管理コストが増えます。コミュニケーションコストは指数関数的に増え、リーダーの時間が調整や火消しに奪われます。
人を増やせば売上は上がりますか?
すぐには上がりません。一人前になるまでに1年から3年かかる会社もあり、その間は管理コストが先行します。
多様性を進めるとどうなりますか?
コストは上がります。男女や国籍など多様な人が入るほどコミュニケーションコストと管理コストが増えることを前提に設計します。
教育負担のダブルパンチとは何ですか?
2つのコストが同時にかかることです。マネジメントコストに加え、現場のエースの時間が育成という内向きの仕事に奪われます。
育成は誰が担当すべきですか?
担当の偏りに注意します。最も稼いでいる人に集中すると、成果の機会損失に加え、本人の離職リスクも高まります。
カルチャーの希釈とはどういう状態ですか?
文化が薄まることです。短期間に多人数が入ると、阿吽の呼吸で共有されていた部分が伝わらないまま人数だけ増えます。
新旧の派閥を防ぐにはどうしますか?
明文化します。阿吽の呼吸に頼らず、自社が大事にしていることを言語化し、採用のプロセスから伝えます。
一気に採用するのと少しずつ採用するのはどちらがよいですか?
目的によります。一気に入れる方が育成は効率的ですが、少しずつ分けた方が文化を保ちやすくなります。
仕組みがないまま採用するとどうなりますか?
人件費だけが増えます。戦力化する前に離職が続き、育成コストだけが残って赤字に転じるケースもあります。
採用の前に何を考えるべきですか?
5つの選択肢です。自分でやる、メンバーに任せる、外注する、AIに任せる、採用するの順で検討します。
AIはどこまで採用の代替になりますか?
一部でも代替できます。全部は無理でも一部をAIに任せることで、既存の社員で回せるという結論になる場合があります。
業務委託や契約社員から始める利点は何ですか?
相互に確認できることです。面接だけでは見抜けない部分を実際の仕事で確かめてから、正社員への移行を判断できます。
採用コストはどう計算しますか?
費用と時間の両方です。エージェント費用や広告費に加え、面接や育成にかける時間コストも含めて算出します。
黒字社員化とは何ですか?
その社員が利益を生み始める時点です。入社から何か月または何年でそこに到達するかを一度計算しておきます。
オンボーディングでは何を準備しますか?
3つです。マニュアル、権限、AIツールを入社初日までに用意し、自走できるまで伴走します。
まとめ
- 採用強化で崩れる原因は人ではなく、数を先に決めて仕組みを後回しにする構造です。

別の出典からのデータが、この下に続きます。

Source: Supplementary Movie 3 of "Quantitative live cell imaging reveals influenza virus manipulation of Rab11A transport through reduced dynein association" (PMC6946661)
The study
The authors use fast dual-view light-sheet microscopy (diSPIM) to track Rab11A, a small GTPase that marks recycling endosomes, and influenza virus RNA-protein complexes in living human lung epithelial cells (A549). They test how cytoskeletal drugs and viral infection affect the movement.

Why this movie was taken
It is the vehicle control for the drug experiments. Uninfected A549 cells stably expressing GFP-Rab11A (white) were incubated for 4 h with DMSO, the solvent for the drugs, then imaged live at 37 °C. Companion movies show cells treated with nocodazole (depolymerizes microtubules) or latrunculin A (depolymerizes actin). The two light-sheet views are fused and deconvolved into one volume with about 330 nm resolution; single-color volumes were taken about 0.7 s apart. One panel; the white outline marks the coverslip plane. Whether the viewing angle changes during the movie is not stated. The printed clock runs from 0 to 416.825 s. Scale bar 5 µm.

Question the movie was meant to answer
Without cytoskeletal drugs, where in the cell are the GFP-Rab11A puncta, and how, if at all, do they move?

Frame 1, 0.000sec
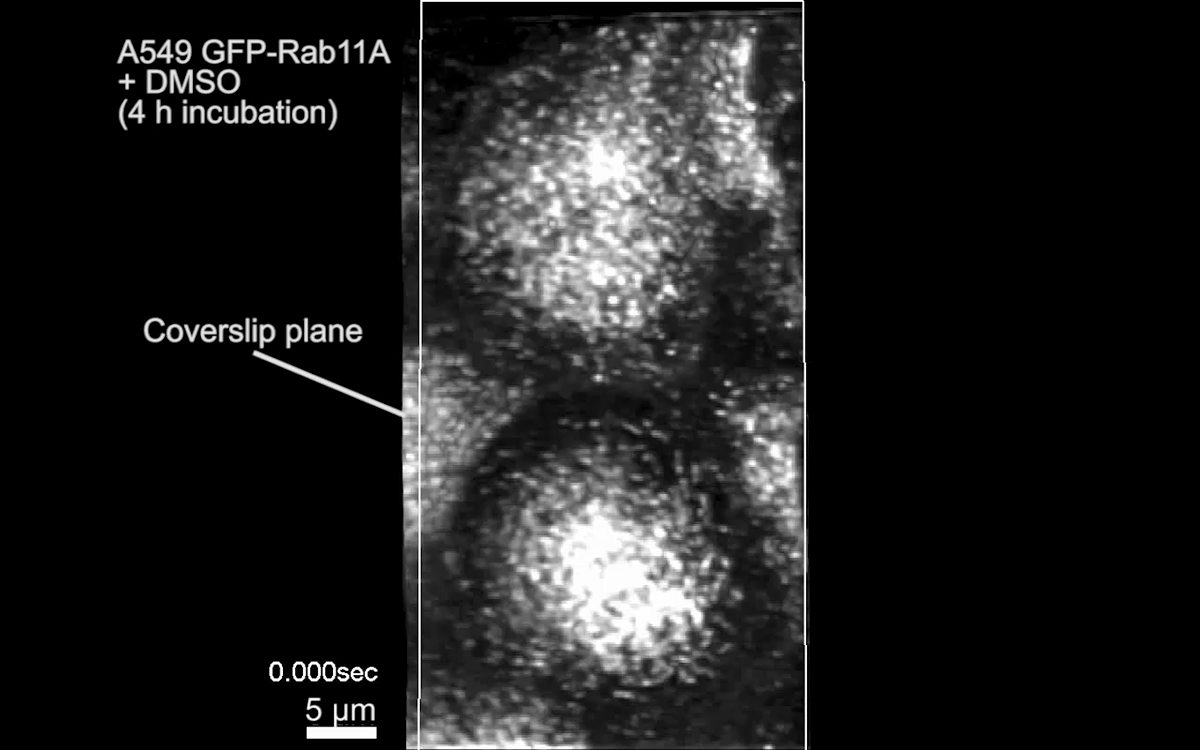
Rab11A is the small GTPase that, in its GTP-bound form, sits on recycling endosomes and recruits the effectors that link them to motors. Work in other cells shows these membranes gathering near the microtubule-organizing centre and sending carriers out to return receptors and lipids to the plasma membrane. Dynein and kinesins move them over long distances on microtubules, while myosin V can bind Rab11 through FIP2 and work on cortical actin. Influenza RNA-protein complexes use this Rab11A pathway, so these uninfected, DMSO-treated A549 cells supply the baseline with both tracks intact.

The cells begin with a large, dispersed population of Rab11A endosomes. Two cells are seen almost whole, with parts of neighbours around them. In each, puncta crowd the central region, most densely in the lower cell, and thin out to separate spots toward the margins. That fits a perinuclear recycling compartment feeding a peripheral pool, although the thicker cell centre would also stack more puncta along the line of sight, and no nucleus or centrosome is marked. Some peripheral structures between the two cells are short and elongated; they could be tubular carriers, neighbouring vesicles or endosomes that moved during acquisition. A single volume cannot show whether any are travelling.

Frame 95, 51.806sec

- 崩壊につながる理由は5つで、数の妥協、管理コスト、育成負担、文化の希釈、仕組みの欠如です。
- 業務が発生したときの選択肢は5つあり、採用は最後の手段として位置づけます。
- 正社員の前に業務委託や契約社員でお試しをすると、面接だけでは見抜けない部分を確認できます。
- 採用すると決めたら、1人あたりのコストと黒字化時期を計算し、初日から自走できる準備を整えます。
まずは今動いている採用について、1人あたりのコストと黒字社員になる時期を計算するところから始めてください。